I think the problem you are describing is known as constrained optimization or constrained minimization, where you want to minimize a function within a certain domain defined by constraints. In your case, the constraints are given implicitly.
There are several approaches to handle constrained optimization problems, and the choice of method depends on the nature of your problem. Here are a few common methods that might be relevant to your situation:
Penalty Function Method: You can convert the constrained optimization problem into an unconstrained problem by adding a penalty term to your objective function. This penalty term penalizes violations of the constraints, and you can adjust the penalty parameter to balance between staying within the feasible domain and minimizing the objective function.
Barrier Function Method: Similar to the penalty method, you can use barrier functions to transform the constrained problem into an unconstrained one. Barrier functions become very large as you approach the boundary of the feasible region, discouraging the optimization algorithm from moving outside of it.
Interior Point Methods: These methods work directly within the feasible region by iteratively moving towards the optimum while respecting the constraints. They are particularly useful for problems with both equality and inequality constraints.
Augmented Lagrangian Method: This approach combines the ideas of penalty functions and Lagrange multipliers to solve constrained optimization problems. It involves iteratively updating Lagrange multipliers and penalty parameters.
Sequential Quadratic Programming (SQP): SQP is an iterative method that approximates the constrained problem by solving a sequence of unconstrained quadratic subproblems, taking into account the constraints at each step.
And finally, the one I think you have in mind...

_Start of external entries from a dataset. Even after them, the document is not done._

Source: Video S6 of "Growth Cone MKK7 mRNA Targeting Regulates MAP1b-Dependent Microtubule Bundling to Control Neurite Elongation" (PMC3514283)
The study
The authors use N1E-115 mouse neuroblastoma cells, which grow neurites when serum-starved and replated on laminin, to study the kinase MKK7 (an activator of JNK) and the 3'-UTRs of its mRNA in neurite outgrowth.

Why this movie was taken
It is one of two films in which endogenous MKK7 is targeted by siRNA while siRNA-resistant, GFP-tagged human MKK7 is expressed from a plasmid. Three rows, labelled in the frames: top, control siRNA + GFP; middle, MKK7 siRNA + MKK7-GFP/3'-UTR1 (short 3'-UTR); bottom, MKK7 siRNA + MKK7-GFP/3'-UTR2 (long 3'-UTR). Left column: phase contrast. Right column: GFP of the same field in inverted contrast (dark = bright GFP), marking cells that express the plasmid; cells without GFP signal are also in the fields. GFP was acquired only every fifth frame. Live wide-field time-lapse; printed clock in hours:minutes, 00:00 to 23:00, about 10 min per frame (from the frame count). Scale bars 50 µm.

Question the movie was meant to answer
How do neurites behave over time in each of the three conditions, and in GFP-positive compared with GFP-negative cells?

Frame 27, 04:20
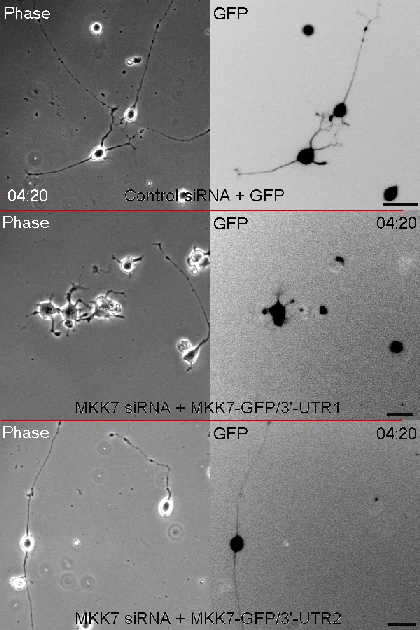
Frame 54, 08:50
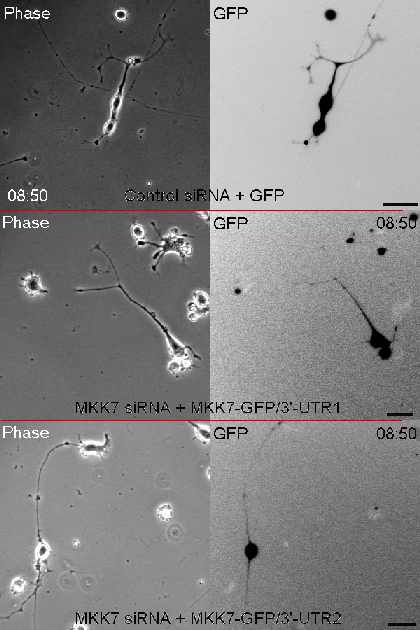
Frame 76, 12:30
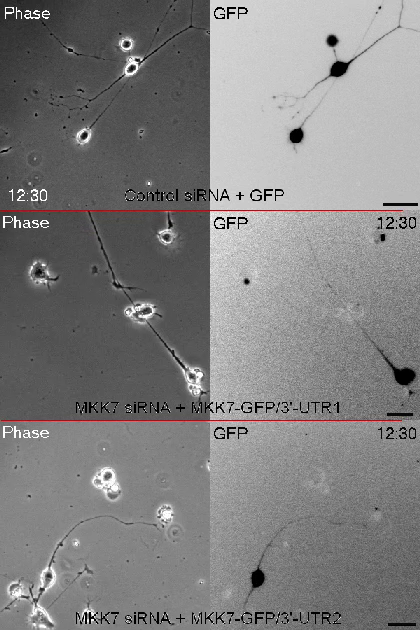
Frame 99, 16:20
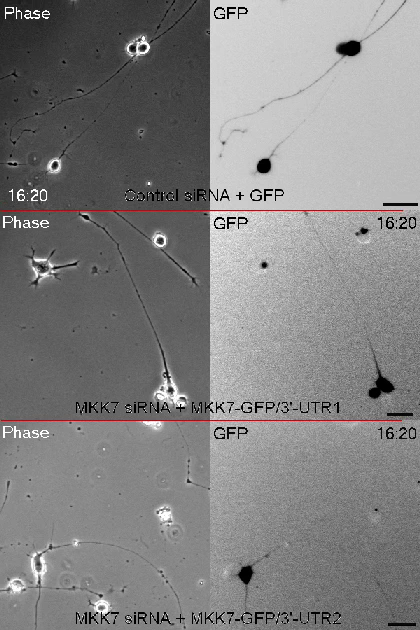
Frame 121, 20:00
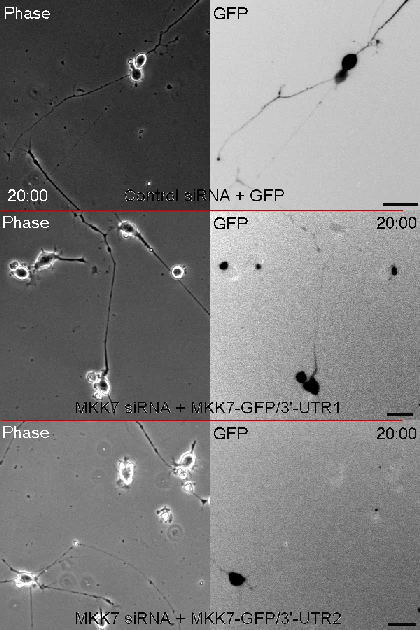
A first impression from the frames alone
A crawling cell appears to drag the rescued neurite round, and outgrowth continues in the new direction after release. From 08:20 the neurite end is joined to a cell moving down the field, and the previously near-straight shaft becomes an arch. After release near 10:40 a forked tip remains and later advances along the redirected course, past the round cell. Inference: traction by a passing cell may both lengthen and re-aim a neurite. In other neurons, towing can induce axon elongation. Growth toward the cell, followed by independent turning, is an alternative.

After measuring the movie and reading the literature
Crawling cell swings a neurite without lengthening it
In one event, a wandering cell that appeared stuck to the end of a nerve-like process swung it from pointing up to pointing sideways and down without making it longer, and after the cell left the free tip grew on from its new place, though not in the direction the cell had moved.

What cannot be tested here comes first. This is one neurite in one field; the first contact happened outside the image, no force was measured, and nothing was manipulated. Cause is therefore inferred.

What is seen is clear. A GFP-positive, UTR2-rescued neuron holds a long upper neurite that hardly moves for about five hours. At frame 50 a GFP-negative cell crawls in with the neurite's end at its rear. Over the next two hours it moves 157 µm down the field and the neurite swings with it, from near-straight to arch to hairpin. The far shaft moves before the near shaft, and a bead on it travels 102 µm in the same direction while debris on the dish stays put. GFP runs into the cell outline and ends there. Dragging is the best account (0.82). Retraction or soma movement may have helped, since the cell moved further than the bead.

The idea that the pull lengthened the neurite came out negative. Base to visible contact went from 233 to 210 µm and a bead interval from 127 to 95 µm, with errors near 5 µm. The GFP end, seen through the cell, gives 249 then 241 µm, which is within error. So the safe statement is no lengthening; real shortening is only suggested, because the cell hides the tip and beads may be transported.

The idea that growth continued along the dragged direction also failed as a heading. The cell moved straight down, later down and left. The freed, forked tip went right and down at a net 30 degrees with erratic steps. Length stayed near 211-218 µm for frames 70-74, then rose to 281 µm by frame 80. The drag set where growth restarted. The arch that lasts is held at a fixed particle from about frame 80, so it is not evidence of memory.

It was seen in 0 of 3 other movies, by sampled frames; the S5 and S6 control rows are the same footage. In S6 a second contact, on a taut UTR1 neurite, gave only a kink.

The paper's searched text and Figures 5, S7 and S8 do not mention it; S9-S11 were not opened. Towing by migrating cells, redirection by a needle and forking on release are reviewed in PMC4532915. What remains new is a filmed case of relocation without elongation. A test: move an adherent bead toward or away from the soma and compare length and heading after release.

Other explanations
(a) Growth cone grew toward and followed the cell, bending on its own (0.08). For: first contact unseen; tips turn unaided elsewhere (S9 DLK). Against: the shaft and its bead translated, with no length gain. 
(b) Neurite end detached and its own retraction or soma movement swung it in, the cell merely going along (0.1 alone; likely as a contributor). For: bead intervals fell and the cell was heading to the same soma; the cell outran the bead (88 against 57 px). Against: the end swung out in an arch and not along the chord to the soma; distal shaft moved first. 
(c) Bead shortening is retrograde transport and not shaft contraction: not excluded; the total-length result does not need it. 
(d) Drift or splice: excluded by debris and frame differences. 
(e) Lasting arch as mechanical memory: not supported; the shaft is held at a fixed particle from about frame 80.

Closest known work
Nearest opened: PMC4532915 (Heidemann & Bray 2015, passages), which reviews Weiss 1941 and Gilmour 2004 on towing of axons by migrating target cells, and Bray 1979, where needle displacement redirected growth cones along maximum tension and release of tension made them fork. Same: a moving cell displaces a neurite end; a forked tip after release. Differs: that work concerns elongation and direction set by tension; here no elongation while attached, heading not that of the cell, and the carrier is a neighbour of the same line. Primary papers not opened. 
PMC5561127 (passages): extrinsic forces move cell bodies and axons lengthen in zebrafish; differs in moving soma and lengthening. 
PMC7555211 (passages): magnetic forces direct neurite outgrowth; applied force. 
PMC5478281 (abstract only): axon zippering by tension and adhesion. 
PMC4515553 (abstract only): tools for axon mechanics.
Left as new: one filmed case of relocation without elongation by a chance neighbour.

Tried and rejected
Stretching by the cell: no gain in total or bead length while attached. Firm shortening during the drag: downgraded, since GFP-end length 249 to 241 µm is within error. Drift: rejected. Repeats: S9 DLK curve turns with no cell at its end; S9 control and JNK1, S2 control and MKK7, S5 bottom row show crossings, clusters and self-made bends. Frame 68 length (174 µm) discarded, because the cell covers the base. Static baseline fails at single frames from tracker misses (frames 20, 48).

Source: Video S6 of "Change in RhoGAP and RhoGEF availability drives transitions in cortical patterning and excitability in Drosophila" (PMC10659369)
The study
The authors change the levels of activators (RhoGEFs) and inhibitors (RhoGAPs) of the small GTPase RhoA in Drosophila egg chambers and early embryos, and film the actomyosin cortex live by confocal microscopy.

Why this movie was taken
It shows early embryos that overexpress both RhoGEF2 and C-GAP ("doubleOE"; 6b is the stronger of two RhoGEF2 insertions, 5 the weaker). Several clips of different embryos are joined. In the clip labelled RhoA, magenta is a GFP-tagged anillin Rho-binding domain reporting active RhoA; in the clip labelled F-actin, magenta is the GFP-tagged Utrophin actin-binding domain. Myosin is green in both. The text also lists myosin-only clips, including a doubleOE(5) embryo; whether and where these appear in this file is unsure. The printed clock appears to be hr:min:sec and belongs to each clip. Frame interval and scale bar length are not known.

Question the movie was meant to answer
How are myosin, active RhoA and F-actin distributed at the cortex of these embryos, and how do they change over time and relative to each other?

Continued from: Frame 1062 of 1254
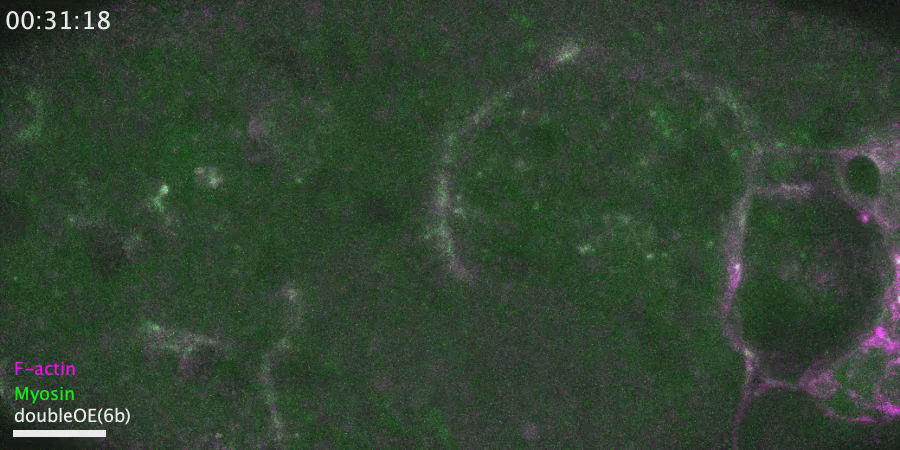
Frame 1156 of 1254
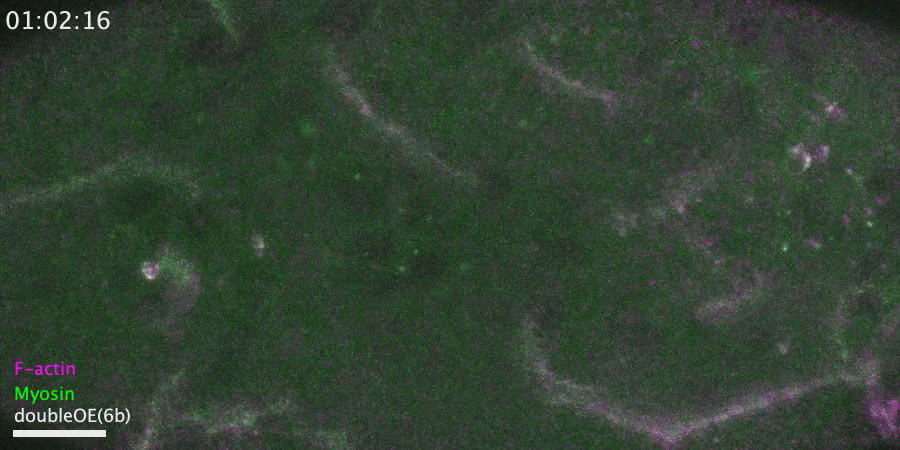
The continuous cortex keeps generating actomyosin fronts as the walled compartment withdraws. From minute to minute the strands still start beside the compartment's wall and move away from it, repeating every three to four minutes until at least 43 minutes, for example from 34 to 36 minutes and again from 37 to 39. Later the pattern becomes less orderly: branched junctions and oblique strands appear, and fronts also enter from the embryo's margin.

From about 36 to 52 minutes, the F-actin-rich wall moves steadily toward its end of the embryo, and by 1:02:16 only an F-actin clump remains there. Over the same period, an F-actin patch at the opposite side stays put, then appears farther away. If it is one structure, simple drift cannot explain the wall's retreat; contraction or changing depth could.

Fronts now form in space the compartment has vacated, as at 50:17, and still travel away from that end. The cell mass was therefore probably not required as their source: cortex laid down or exposed there becomes excitable too. The interval ends with a long, angled front carrying both proteins.

F-actin and myosin still largely coincide in these brief fronts, whereas the longer-lived wall stays richer in F-actin. Actin structures thus probably outlast strong myosin association.

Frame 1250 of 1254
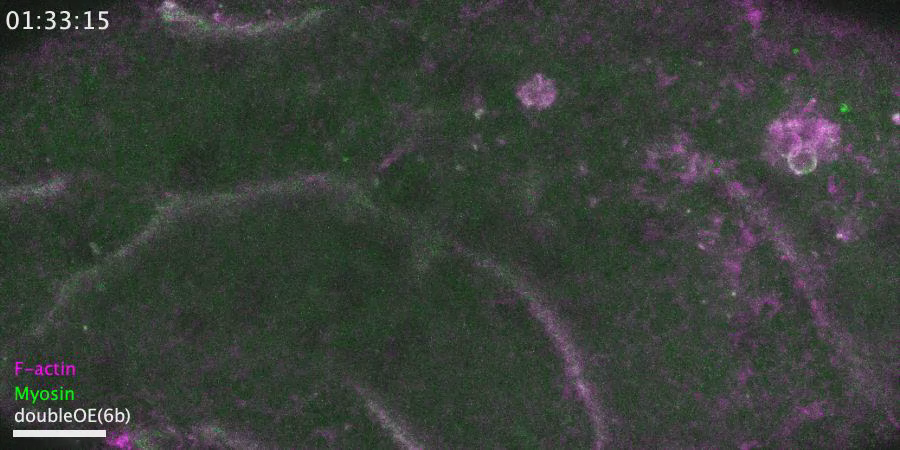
The cortex now runs two activities side by side: actomyosin fronts keep sweeping the surface, while F-actin rebuilds around the end from which the walled compartment had withdrawn. That withdrawal was therefore not a permanent loss of cortical actin there.

The waves become regular again. In the last twelve minutes, an arc passes the same place far from the rebuilding end about every three minutes, as at 1:27:15, 1:30:15 and 1:33:15, and sweeps sideways across the embryo. Between passages another arm moves toward the rebuilding end, and arms that had been joined part. Fronts thus no longer only travel away from that end. Strands near it are richer in F-actin, while those farther away carry relatively more myosin, so local actin assembly probably sets their composition.

A small ring carrying myosin and F-actin appears near this end by 1:07:16. F-actin collects beside it, and by about 1:19 a dense rounded patch surrounds one or more ring-like outlines. From then on the rings change in number and brightness from minute to minute, and a bright one sits at the patch's edge at 1:33:15. Their similar size and repeated return argue against a single closing contractile ring; they may coat vesicles or infoldings. The patch resembles an actin cap, but no nucleus is marked. A second F-actin patch, with little myosin, and ragged filaments are present by the end.

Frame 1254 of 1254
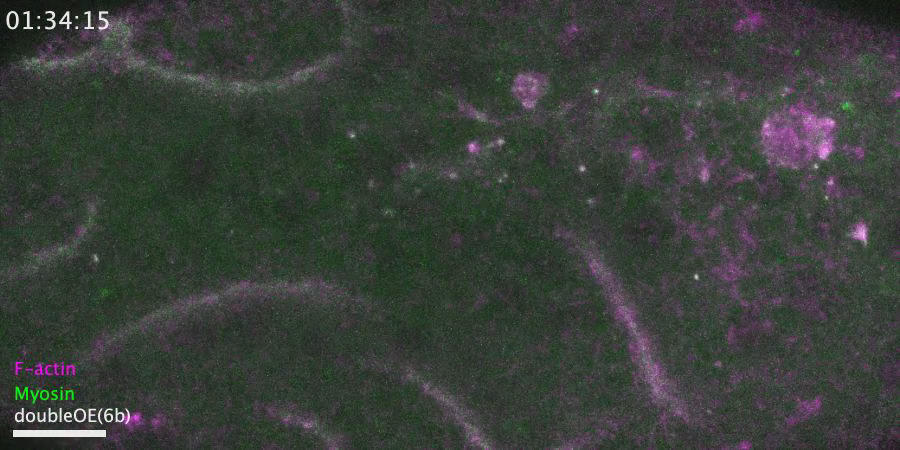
The surface cortex is still excitable, and its actomyosin fronts move within a minute while the F-actin patches hold their places. The long curve seems to break in two: one half shifts toward its concave side, and the other arm and the shorter strand behind it both move toward the F-actin-rebuilding end. The arc at the margin also sweeps inward. Both rounded patches barely move, so whole-embryo drift cannot explain this. The same parting happened three and six minutes earlier, so a chance breakage and recoil is unlikely; each arm probably assembles ahead and disassembles behind, and the curve divides because its arms travel different ways.

Myosin and F-actin peak together across the advancing arm, with no clear leader. The arm nearest the rebuilding end is richer in F-actin, fitting local control of composition. The bright ring disappears from the large patch's edge, leaving denser F-actin, another of the brief ring appearances there or a change of focal plane, and the ragged F-actin band beside it disperses.

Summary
RhoGEF2 activates RhoA and C-GAP inactivates it. Active RhoA drives myosin II activation and actin assembly. In the RhoA-reporter embryo, an uneven cortex perforated by rounded areas (0:00), which the authors attribute to failed cellularization, lost its bridges and opened a broad depleted area by about 18 minutes. RhoA-rich pieces were then stretched and regathered as myosin strands came and went (20–29 minutes). From about 41 minutes, myosin fronts left the remaining mesh every few minutes toward the emptied end, while the mesh withdrew the other way. After an unseen 25 minutes, probably in the same embryo, fronts arose near mid-embryo about every four minutes and spread both ways (1:25–1:48).

In the F-actin embryo, probable remnant cells and a large walled compartment occupied one end. Actomyosin fronts crossed the continuous cortex about every three and a half to four minutes, at first away from the cells. The wall withdrew by 1:02, F-actin rebuilt there from about 1:07, and fronts ran in several directions about every three minutes by 1:22–1:34. The cortex therefore behaves as an excitable sheet, with travelling contractile fronts and longer-lived RhoA- or actin-rich structures. Focus and drift complicate many individual changes.

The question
The movie answers this largely. In the early mesh, active RhoA and myosin overlap only in part: myosin lines gaps beside RhoA patches (frame 502), and RhoA-rich clusters outlast nearby myosin (602–648). In the travelling fronts the order is consistent: diffuse active RhoA lies ahead of myosin (742–802 and 814–952), by an estimated few seconds. F-actin and myosin peak together in moving fronts (1024–1254), whereas cell borders, the wall and patches are F-actin-rich and longer-lived. RhoA and F-actin are never imaged together, so their relation is indirect. Two fronts that met at 1:40:44–1:41:14 vanished without crossing.

The file opens with myosin-only clips: a doubleOE(5) embryo, then doubleOE(6b) in close-up and as a whole embryo. Myosin bands recur in all of them, so the waves do not depend on the RhoA or F-actin reporter. This file has no control. In the companion mesoderm movie, wild-type embryos and those overexpressing either regulator alone keep a regular cell array with myosin inside the cells, while double-overexpressing cells are misshapen and rip apart. Large fronts are thus linked to the double overexpression, but failed cellularization, which leaves a continuous cortex, may be part of the reason.

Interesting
1. Compact RhoA-positive clusters persist for minutes with little myosin (about 20–35 minutes) and stay outside the later waves. They could be spent contractile fragments, membrane infoldings or reporter aggregates. I am confident they exist but unsure what they are. Imaging a reporter that cannot bind RhoA, together with a membrane marker and active Rok, would separate these.

2. Fronts travel at about half to one scale-bar length per minute, recur every three to four minutes and move past yolk-like bodies that only sway. RhoA leading myosin, and fronts vanishing on meeting, fit an excitable RhoA circuit. Co-expressing a GEF and a GAP produces comparable Rho waves in frog oocytes (PMC9206115). My confidence is high that these are waves, and moderate for the delay, because the reporter has its own binding kinetics. Seconds-scale imaging of RhoA, C-GAP and F-actin together would show what ends each front; Rok inhibition would show whether contraction is needed.

3. F-actin rebuilds as rounded patches with little myosin, one holding small rings that come and go (1:07–1:34). These could be actin caps, coated vesicles or infoldings. Their presence is clear, their identity uncertain. Z-stacks with nuclear, centrosome and membrane markers would identify them, and Dia or Arp2/3 inhibition would show which nucleator builds them.

- Genetic Algorithms or Simulated Annealing: These are heuristic methods that can explore the feasible region, making occasional "jumps" outside and returning while maintaining a balance between exploration and exploitation.
The choice of method depends on the specific characteristics of your problem and the computational resources available. Some problems may benefit from hybrid approaches that combine multiple techniques. You may need to experiment with different methods to find the one that works best for your particular situation.